Growth morphology evolution of ZNO nanowires synthesized by chemical vapor deposition

This chapter reviews the recent progress in the synthesis of ZnO nanowires (NWs) using vapor route, particularly chemical vapor deposition (CVD) since it is the most popular synthesis technique for ZnO NWs. The general requirements for the growth of vertically aligned ZnO NWs via heteroepitaxial approach and homoepitaxial approach will be discussed. The effect of CVD process parameters on the growth of catalyst-free ZnO NWs are investigated. These include distance between Zn precursor and substrates, oxygen flow rate, synthesis duration and amount of Zn powder. Since highly (00.2) oriented ZnO seeded layers had been used to facilitate the aligned growth of NWs, the effect of CVD process parameters, especially on the alignment of NWs could be clearly identified.

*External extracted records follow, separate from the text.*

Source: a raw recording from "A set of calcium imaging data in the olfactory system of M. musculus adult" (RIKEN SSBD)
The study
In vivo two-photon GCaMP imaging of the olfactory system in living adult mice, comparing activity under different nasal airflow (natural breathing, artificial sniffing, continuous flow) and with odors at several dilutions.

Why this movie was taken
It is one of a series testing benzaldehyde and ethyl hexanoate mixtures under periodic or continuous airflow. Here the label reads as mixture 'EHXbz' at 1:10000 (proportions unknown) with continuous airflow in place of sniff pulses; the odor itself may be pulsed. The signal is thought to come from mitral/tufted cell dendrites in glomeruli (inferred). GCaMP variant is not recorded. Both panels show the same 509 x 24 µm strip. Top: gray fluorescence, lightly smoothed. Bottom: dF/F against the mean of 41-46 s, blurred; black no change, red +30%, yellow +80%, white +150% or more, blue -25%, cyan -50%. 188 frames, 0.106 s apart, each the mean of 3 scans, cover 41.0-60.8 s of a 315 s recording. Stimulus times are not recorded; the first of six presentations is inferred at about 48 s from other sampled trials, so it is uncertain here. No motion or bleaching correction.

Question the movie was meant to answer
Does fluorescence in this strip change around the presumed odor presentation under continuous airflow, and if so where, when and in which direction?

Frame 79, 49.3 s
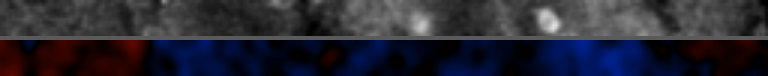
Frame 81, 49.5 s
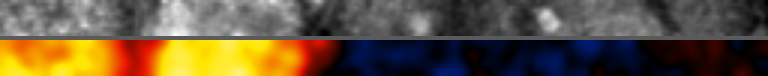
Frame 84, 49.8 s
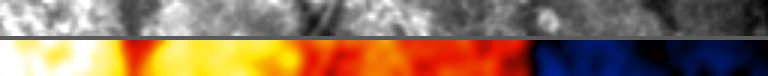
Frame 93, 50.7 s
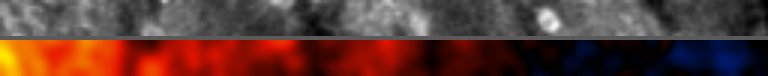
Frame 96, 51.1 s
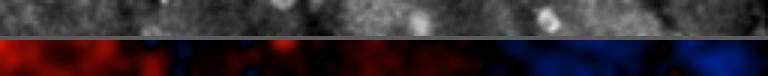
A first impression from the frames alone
The odor response comes as two waves, and the central territory lags in both. Shown: the first-end glomerulus peaks at 49.7 and 50.2 s, and the leader also dips and returns. The central territory peaks at 49.8-49.9 and 50.5 s, about 0.2-0.3 s behind the other two at onset and at the second peak. Steady airflow should remove sniff packaging, so a roughly 0.6 s structure needs a source. Inference: pulsed odor delivery, residual breathing in the nose, or a circuit rhythm could set the waves. Slower receptor drive or a local relay could set the lag. Because the lag repeats, a general slowness at first onset is not enough. A fixed delay per cycle fits better.

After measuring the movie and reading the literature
Odor response comes twice; one region lags 0.2 s
In four recordings from what looks like one patch of a mouse's smell center, two neighboring regions brighten in two bursts about 0.6 s apart after an odor and a third starts about 0.2 s later, under pulsed or steady nasal air; the bursts may come from pulsed odor delivery, but that and the cause of the delay were not tested.

Untested first: there is no valve, flow or breathing record, no receptor-axon imaging and only the first of six presentations per movie. Causes are therefore inference.

What is seen is solid. In 4 of 4 movies the first-end glomerulus and its neighbor, the leader, respond in two near-equal waves, and the central territory starts 0.18-0.23 s after the leader. A distinct second central wave occurs in 3 of 4; movie 26 shows a shoulder. In the main movie the leader peaks at 49.66 and 50.25 s and the central territory at 49.90 and 50.60 s. The delay is a step at one tissue border, as expected for separate glomeruli. It is unchanged in unclipped pixels and in both halves of the strip. Averaging three scans did not create it: simulated zero lag never reached 0.18 s. The excerpt does prevent any statement about later presentations, and all four movies seem to share one field.

What sets the waves? In 2 of 2 continuous movies the leading glomeruli repeat after 0.58-0.59 s, with ranges including the 0.60 s machine cycle, while clean-air signals lack a consistent 1.66 Hz rhythm. Pulsed odor is the simplest reading. Against it, the leader in movie 25 has a weak 1.66 Hz component (R2 0.23), and in the periodic movies the first-end glomerulus repeats after 0.53 and 0.55 s, so spacing does not read the clock exactly. Residual flow pulsing and bulb rhythm remain open.

What sets the lag? A delayed copy of the leader fits better than a slow-filtered copy clearly in 3 of 4 movies and nearly ties in one. So delay over general slowness is mostly supported, but a fixed delay per cycle is not established: the second peak lags more in 4 of 4, within noise. The central second wave is weaker, clear of 1 in 3 of 4. In the periodic movies the lag is not the clean-air phase, which is 0.35 s.

The nearest paper opened, PMC6597857, already reports glomerulus-specific latencies of this size; PMC8059884 reports adaptation over successive inhalations. What is left is a similar lag under continuous flow, in 2 of 2 movies. The likely source, Iwata and colleagues 2017, was known only through a summary.

I conclude: a repeatable, ordinary latency difference, plausibly seen through pulsed odor. Valve timing, the remaining presentations and receptor-axon imaging would decide cause.

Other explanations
1. Residual breathing or flow pulsing gates the odor (about 20%). For: weak 1.66 Hz component in B of movie 25. Against: absent from B in 27 (R2 0.03) and from A, C1, D, E in both continuous movies. Not excluded without a flow trace.
2. Bulb rhythm, or on/off response to one odor step (about 20%). For: multiphasic output responses are known; wave spacing is not exactly the machine period in the periodic movies. Against: similar equal waves in A and B in 4 of 4.
3. Slow filtering or threshold makes the lag (about 20%). For: movie 26 nearly ties. Against: low-pass alone is worse in 3 of 4, and a threshold adds little to delay. Threshold at the receptors is not excluded.
4. Local relay or inhibition from the leaders (about 20%, overlaps the main reading). For: central second wave attenuated. Against: no perturbation or input imaging.
5. The lag is the ongoing airflow phase (unlikely). In 2 of 2 periodic movies central trails B by 0.35-0.36 s before odor but 0.18-0.22 at odor half-rise; A trails B by 0.43-0.46 s before but 0.04 after. A's clean-air rhythm is weak (R2 0.15, 0.48), so its phase is less secure.
6. Scan, binning, motion or clipping: does not explain 0.2 s.

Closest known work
Nearest: PMC6597857 (opened). Artificial inhalation, two-photon imaging; receptor input latencies are glomerulus- and odor-specific (197-321 ms, 25th-75th percentile), mitral/tufted cells later and more variable. Same: latency differences of this order. Left as new: only that a similar lag is seen under continuous flow in 2 of 2 movies.
PMC8059884 (opened): glutamate onto mitral/tufted dendrites varies in onset latency between glomeruli; successive inhalations facilitate, adapt or suppress. Same: lag plus attenuated second wave. Differs: sniffs, different sensor.
PMC12506969 (opened): summary of Iwata 2017, the likely source.
PMC3027679 (opened): in rats continuous clean flow induces no slow rhythm. Same: no consistent baseline rhythm. Differs: field potentials.
PMC7378796 (opened): sniff-locking; calcium delay 75-100 ms. Differs: no steady flow.
PMC8127944 (opened): mitral/tufted glomerular signal follows odor fluctuations. Differs: awake, plumes, wide field.
PMC12236928 (opened): early and late glomeruli in a sniff; late ones limited by lateral inhibition. Differs: awake, optogenetics.

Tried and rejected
Movie 23 could not be opened. Some 20/50% rises in a check were mis-detected and replaced by a check. Fixed delay per cycle: not established (lag larger at peak 2 in 4 of 4, bootstrap ranges reach zero). Exact match of waves to 0.60 s: fails in the periodic movies for A (2 of 2) and B (1 of 2). Flow effect on central attenuation: ranges overlap; dropped. C1 second-peak ratio below 1 has bootstrap upper limits of 0.96, 1.04, 0.71 and 0.94, so attenuation is clear of 1 in 3 of 4. C1 column half-rises near 0.6 s in B columns of movie 28 pick the second, larger wave. The first binning simulation used a window that could pick the second wave and gave meaningless values (-0.57 to 0.06 s for zero lag, about -0.34 for 0.2 s); it was redone with a bounded window. Additive airflow phase as the cause of the lag was dropped.

Furthermore, the results show that the synthesis parameters are correlated with the supersaturation of Zn and/or O vapors and influence the morphology evolution of ZnO NWs. Thus, this systematic study provides a more in-depth analysis on the growth of catalyst-free ZnO NWs which is governed by Vapor-Solid (VS) mechanism.For comparison purpose, the growth of Au-catalyzed ZnO NWs synthesized using CVD is also discussed. The presence of Au alloy droplets (nanoparticles) has been proven to increase the growth rate of ZnO NWs. It is found that the growth of Aucatalyzed ZnO NWs is more appropriate to be explained by a combination of Vapor-Liquid-Solid (VLS) and Vapor-Solid (VS) mechanisms rather than the commonly reported VLS mechanism only. The VLS-VS mechanism is applicable for both tip-growth model and base-growth model of Au-catalyzed ZnO NWs. The competition between VLS and VS mechanisms in their effectiveness for capturing adsorbed Zn and O atoms will determine the final morphology of the ZnO NWs. The similarities and dissimilarities of the growth mechanism for both catalyst-free ZnO NWs and Au-catalyzed ZnO NWs will be discussed. Finally, different doping approaches, including their strengths and limitations in producing doped ZnO NWs will also be presented.